Lei de Licitações

Apesar da previsão expressa na Lei de Licitações, os processos administrativos de contratação ou de aquisição pelo poder público, na modalidade de dispensa de licitação, com frequência geram denúncias ao Ministério Público. No Brasil criou-se a equivocada mentalidade de que a dispensa de licitação seria um sinônimo de fraude ao erário. Assim, é grande o número de processos judiciais que, após tramitar durante muitos anos e em diferentes instâncias, terminam por apenas atestar a regularidade da dispensa adotada. O problema é que o preço pago pelo gestor público é muito alto, pois seu nome é estampado em manchetes de jornal, tendo que, durante anos, defender-se das acusações. Mas a Justiça já está alerta e mais rigorosa na análise das acusações. Não se pode perder do foco que o objetivo da Lei de Licitações é atender ao interesse público, mesmo que isto se dê, justamente, através de uma contratação direta.

Divulgação/ND

“Muitos órgãos de fiscalização tem partido do pressuposto de que toda e qualquer dispensa de licitação é ilícita. É preciso mais razoabilidade, pois muitas vezes a dispensa melhor atende ao interesse público.”
Marcelo Harger, advogado

Intenção
Está se solidificando o entendimento no STJ (Superior Tribunal de Justiça) de que a ausência de fraude e de prejuízo ao erário público descaracterizam a ilicitude do ato de dispensa da licitação. E este posicionamento serve como parâmetro para os tribunais dos estados. Na análise de cada caso concreto, a Justiça está se debruçando sobre a intenção do agente público ao optar pela modalidade de dispensa. Se os preços praticados obedeceram à média de mercado, e se não houver a prova de que o agente visava obter benefício pessoal, não se caracteriza o crime. Outro aspecto importante é a observância de todos os requisitos da Lei de Licitações, em especial da realização de parecer jurídico pela procuradoria sobre a viabilidade da contratação na modalidade de dispensa.
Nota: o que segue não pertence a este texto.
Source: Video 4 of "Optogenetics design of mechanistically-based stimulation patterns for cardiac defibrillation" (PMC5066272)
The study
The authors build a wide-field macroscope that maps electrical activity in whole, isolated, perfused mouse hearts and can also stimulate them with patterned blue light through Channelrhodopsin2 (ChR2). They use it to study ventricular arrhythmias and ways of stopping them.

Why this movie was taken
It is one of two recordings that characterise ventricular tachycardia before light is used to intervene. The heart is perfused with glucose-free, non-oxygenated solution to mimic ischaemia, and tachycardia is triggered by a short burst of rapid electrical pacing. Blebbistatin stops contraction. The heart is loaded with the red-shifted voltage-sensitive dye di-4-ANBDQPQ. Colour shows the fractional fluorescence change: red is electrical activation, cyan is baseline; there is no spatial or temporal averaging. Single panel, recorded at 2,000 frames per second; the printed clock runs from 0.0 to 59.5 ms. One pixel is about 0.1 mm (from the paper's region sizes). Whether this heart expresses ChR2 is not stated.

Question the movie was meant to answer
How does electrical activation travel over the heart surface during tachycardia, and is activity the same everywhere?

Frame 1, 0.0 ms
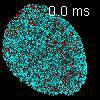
The ventricular surface carries no activation front at this moment: most of the muscle reads near baseline, and the strongly activated points are isolated, as expected from shot noise in unaveraged single pixels. The two halves are not quite equal, however. Averaged over many cells, one lateral half sits at its lowest level while the other reads slightly more depolarised. Because tachycardia has already been induced, this is probably the interval after an activation, with that second half perhaps still finishing repolarisation.

The ventricular wall is a sheet of cardiomyocytes joined by gap junctions. Sodium current depolarises each cell, which passes current to its neighbours, and potassium currents then restore rest. Normally the His-Purkinje network excites the ventricles almost synchronously, and in healthy mouse hearts the surface activates within several milliseconds. The voltage dye in the membranes reports this depolarisation, while blebbistatin blocks myosin, so the electrical wave runs without contraction.

Without oxygen or glucose, ATP falls. In other work, this opens ATP-sensitive potassium channels, lets potassium accumulate outside cells, and weakens sodium current and coupling. Conduction becomes slow and uneven (low-flow ischaemia slows it in mouse ventricle, PMC6798176), so rapid pacing can set off re-entry. The recording asks where the next wave appears, which way it travels, and whether some regions conduct or activate differently. This frame alone cannot show re-entry, a focal source or a blocked region.

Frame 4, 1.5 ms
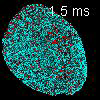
No activation front has crossed the ventricular surface in these 1.5 ms. Most activated points change place from one reading to the next, as noise does. In healthy mouse ventricle, conduction runs at roughly 0.5 mm per ms, so a surface wave would have advanced about 0.7 mm; even a wave slowed severalfold by ischaemia should have left a coherent patch.

The half that read slightly more depolarised at the start still does, and activated points are denser there, set in from its lateral margin, with a few small clusters. Its average level is shifted while its scatter is about the same as in the other half, so weaker dye signal is not a good explanation. These cells are more likely to be repolarising late, although a slow drift in the fractional baseline could look similar. Only growth into a connected, advancing patch would mark a new activation. The next impulse may also still be travelling within the wall or on the far side, hidden from this view.

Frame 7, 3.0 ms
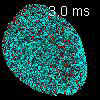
The ventricle has no connected front 3 ms into the recording. The small clusters noted at 1.5 ms broke up within half a millisecond and recruited no neighbours, which argues against early activation there. Single points keep changing place, but the average over that half is still slightly more depolarised than over the other, which remains at its lowest level. That steady offset again fits one half finishing its repolarisation a little later than the other, probably because it was activated later by the previous beat.

This recovery probably matters to the tachycardia. Between beats, sodium channels recover from inactivation, and in other work ischaemia slows that recovery by partly depolarising the resting membrane. How completely each region has recovered helps decide whether the next wave conducts quickly, slowly or not at all, and the earlier-recovered half should be the more excitable one. If re-entry is sustaining the rhythm, its leading edge must now be out of view, within the wall or on the far side; a focal source could simply be between discharges.

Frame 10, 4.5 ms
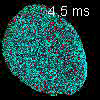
The ventricular surface still carries no connected wave at 4.5 ms. Activated points are loosely scattered, some of them near the middle of the heart, but they are no more numerous than in the preceding milliseconds, they are separated by resting cells, and no region has risen as a whole. The previously higher half keeps a small lead over the other, and its upper part is drifting down, as late repolarisation would do.

A wave rising from within the wall would first appear as a partial, regional rise, because the dye signal at each point sums light from cells at several depths and myocytes firing beneath the surface lift it only partly. That is the sign to look for next: a whole region shifting together. Scattered points alone are noise.

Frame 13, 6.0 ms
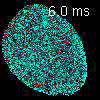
The ventricular surface still has no wave at 6.0 ms, but the balance between its halves has changed. The half that started slightly more depolarised has settled, most clearly in its upper part, and the other half has edged up from its lowest level, so the two now read about alike. Activated points are sprinkled over both and form no front.

The settling supports late repolarisation after a previous beat. The slight rise in the other half could be the foot of a new activation, with depolarising cells deeper in the wall contributing the first light, but it is close to the noise. No leading edge has been visible for 6 ms, so if a re-entrant wave sustains this rhythm, its head has been out of view or in muscle whose signal is too weak to see. The residual signal means this surface was not uniformly at rest, so a circuit that includes it cannot be ruled out. A focal source also remains possible.

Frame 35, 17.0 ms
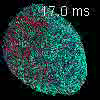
The tachycardia's next wave has now activated the ventricular muscle, but only in one half of the visible heart. Cells at the lower margin began to depolarise at about 8 ms and the lower and middle lateral wall by 9-10 ms; the upper lateral wall followed at about 11-11.5 ms and the band at the top at about 14 ms. The strongest activation has shifted from the lateral wall to that band by 17 ms, while the lateral wall is past its peak but still largely depolarised.

Along the lateral wall this apparent spread, about 4 mm in 2-3 ms, is faster than the roughly 0.5 mm per ms expected of mouse muscle, so part of it is probably a wave arriving from deeper or far-side muscle almost simultaneously along the wall. It then slows to about 0.4 mm per ms near the top, more like conduction along the surface.

The opposite half has stayed at baseline, despite time for a normally conducting wave to enter it. This is the half that repolarised later at the start, so it may still be refractory, or its ischaemic cells may have too little available sodium current; either would block the wave sideways and steer it along one side. The border's straight edges are compression blocks.

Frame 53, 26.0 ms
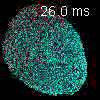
The wave is still travelling: it has turned from the activated half across the top of the ventricle, while the muscle behind it repolarises gradually. The middle of the top reached half activation at about 17-18 ms and the muscle just beyond the midline at about 22-23 ms, roughly 2-3 mm in 8-9 ms. That is about 0.3 mm per ms, slower than the spread up the lateral wall, so conduction is probably failing along this edge. Strong activation persists there at 25 ms and thins at 26 ms.

Repolarisation follows the same order. By 26 ms the lower and middle lateral muscle has recovered about half of its signal, but the upper lateral and top muscle only about a fifth to a quarter, so much of the activated half is still partly depolarised.

The rest of the opposite half stays flat, including at 24.0 ms, where less video compression makes single points stand out without any regional rise. The wave therefore meets block, or very slow conduction, at the upper edge of that half. It may be leaving around this end toward the far side, as re-entry would require, but a focal beat that dies there would look the same.

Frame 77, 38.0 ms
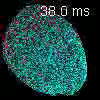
The activated half of the ventricle is still recovering at 38.0 ms, and no second wave has appeared. Its lower and middle lateral muscle has regained roughly three quarters of its signal, but the upper lateral and top muscle, activated last, only about half. The activated points lingering toward the top are therefore slow repolarisation, not just noise. A prolonged low tail is normal for mouse ventricular action potentials, and here it is longest where the wave arrived last and ran most slowly.

At 36.0 ms, another moment with less compression smoothing, single points are denser in the half that fired, as expected if its cells have not finished recovering. The opposite half remains flat, so block at its edge still holds more than 10 ms after the wave reached it.

The lower margin fired at about 8 ms and has not fired again, so the tachycardia's cycle exceeds 30 ms. A re-entrant wave could be travelling through deeper or far-side muscle, or creeping too weakly to see at the edge of the silent half; a focal source awaiting its next discharge would look the same.

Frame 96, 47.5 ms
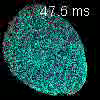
The ventricle still shows no second connected wave at 47.5 ms, and recovery in the half that fired is well advanced but uneven. The lower and middle lateral muscle is more than four fifths recovered, while the upper lateral and top muscle has regained only about 60-70%. The higher density of activated points in that half at 42.0 ms is explained by this unfinished repolarisation, without needing noisier dye signal there.

The first hint of change is in the opposite half: from about 42 ms, muscle at its upper edge, next to where the first wave stopped, reads slightly above its earlier level. The rise is small and compression makes it uncertain, but this is where a delayed wave would emerge. The loose points lower in that half are no stronger than before.

The lower margin has not fired again since about 8 ms, so the cycle exceeds about 39 ms, giving sodium channels a long recovery. At normal speed, a wave leaving the top near 25 ms could have covered roughly 11 mm. Re-entry would therefore need a long hidden path or a very slow passage through ischaemic muscle; a focal source remains possible.

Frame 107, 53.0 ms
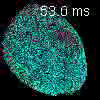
A second region has activated: the upper muscle of the half that stayed silent during the first wave. It rose clearly by 48 ms, including at that instant's less compressed reading, and by 53.0 ms it forms a persistent patch covering about 5 square millimetres, far above anything this muscle did between 15 and 45 ms. Its rise is smaller than the first half's, as expected if fewer sodium channels are available or if part of the wall is not excited.

The patch is spreading. Activation appears at the upper edge by about 48 ms and reaches muscle some 0.7 mm further down the lateral wall at about 51 ms, roughly 0.2-0.3 mm per ms, about half normal mouse speed. These cells are therefore excitable, and the block that stopped the first wave was functional or a long delay, not dead tissue.

The patch lies only 1-2 mm beyond the place where the first wave stopped near 22-25 ms. One wave that crossed this gap with a delay of more than 20 ms, by creeping through depressed muscle or by a longer hidden path, would explain both, and would suit re-entry. A separate focus in this half could look the same.

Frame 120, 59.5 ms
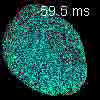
The second activation has become a slow spreading wave in the previously silent half. It travels down that half's lateral wall: its upper muscle peaks at about 52-54 ms and then recovers, while muscle further down rises at about 53-56 ms and is still depolarised at 58-59 ms. In all it covers about 2 mm in 7-8 ms, near 0.3 mm per ms. Single points look separate at 54.0 ms because compression smooths least there, but the regional rise is as strong at that moment. The lowest part of this half has not yet been reached at 59.5 ms.

The half that fired first is back near rest and has not reactivated, so its cycle exceeds about 51 ms. The order over the whole recording is lower margin, first lateral wall, top, and then, after a long delay, the upper and lateral wall of the other half, heading back toward the lower margin. A wave circling the ventricle in one direction, with a slow or hidden stretch between the top and the second half, would produce this order, and the excitable muscle ahead would let it continue. The recording ends before the loop closes, so a focal source with very slow conduction cannot be excluded.

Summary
Gap junctions couple ventricular myocytes, so sodium current in each cell depolarises its neighbours; potassium currents then restore rest. In this heart under simulated ischaemia, no front crossed the surface from 0 to about 7 ms, though one half was still slightly depolarised and settled by about 6-8 ms, probably after a previous beat. The next wave then appeared in the other half: the lower margin at about 8 ms, the lateral wall at 9-11.5 ms, the top at 14-18 ms and muscle just past the midline at 22-23 ms. It slowed as it went, from an apparent speed above normal along the lateral wall, probably a breakthrough from deeper muscle, to about 0.3 mm per ms across the top, where it stopped. Recovery followed in the same order and took until about 50 ms or later at the top. After more than 20 ms, the upper muscle of the second half activated by about 48 ms, and this slow, weaker wave moved down its lateral wall at about 0.3 mm per ms until the recording ended.

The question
The movie answers this largely. Activation was far from the same everywhere: the two halves fired about 40 ms apart, the first strongly (clearest at 12-18 ms) and the second more weakly (clearest at 52-58 ms). The wave's path was lower margin, first lateral wall, top, then the upper and lateral wall of the second half, all in one rotational direction. This fits a wave circling the ventricle with functional block or a very slow stretch between the top and the second half. It was not seen to complete a loop: the first half did not fire again in the 51 ms after its lower margin activated, so the cycle is longer than that. A focal source with very slow conduction, or a separate focus in the second half, cannot be excluded without deep or far-side views. Compression blocks make the exact fronts unreliable, although the less compressed frames show both activations.

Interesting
First, the wave lost more than 20 ms between muscle just past the midline and the second half, only 1-2 mm away. A direct crossing would mean less than 0.1 mm per ms, several times slower than anywhere else on the surface; a longer path through the base, the septum or the far side would do as well. The paper's other tachycardia recording favours a long path: there a wave runs continuously up one side, around the upper end and down the other in about 37 ms. Confidence that the delay is real is high; confidence in its cause is low. Far-side mapping, or light applied to this stretch in a ChR2 heart, would test whether the tachycardia depends on it.

Second, the halves are out of phase at the start as well as at the end. The second half is slightly depolarised and falling at 0-6 ms, much as its upper part is falling again at the end, which would suit a cycle of roughly 60 ms. Confidence is low, because slow baseline drift could contribute. A recording covering several cycles would settle it.

Third, repolarisation varied across the path. The lower and middle lateral muscle lost half its signal about 13-16 ms after activation, whereas the top took about 18-26 ms. Opening of ATP-sensitive potassium channels should shorten action potentials, so either it was uneven or the slow end was held up by neighbouring depolarised cells. Confidence is moderate. Raw traces with and without glibenclamide would help. The several-millisecond local rise is not itself evidence of weak sodium current: comparable rises occur in the paper's other recordings of spreading waves, and in other work local conduction velocity, not single-cell excitability, mainly sets the optical upstroke (PMC6798176).

Se estiverem preenchidos estes requisitos, não há que se falar em ilegalidade.

Absolvição
O prefeito e o procurador geral do município respondiam a uma ação criminal, sob a acusação de que teriam cometido fraude à licitação, na contratação emergencial da construção de casas populares. A razão da denúncia foi o fato de que o processo se deu na modalidade de dispensa de licitação. Durante o processo ficou comprovado que os valores praticados no contrato não estavam superfaturados, respeitando a média do mercado, e que os serviços foram plenamente executados. Portanto, não houve qualquer prejuízo ao erário. De outro norte não havia prova de que os acusados teriam tido a intenção ou mesmo obtido alguma vantagem, revelando a ausência de dolo no agir. Com isso o STJ determinou o arquivamento da ação penal, absolvendo ambos e declarando a legalidade da contratação por dispensa de licitação.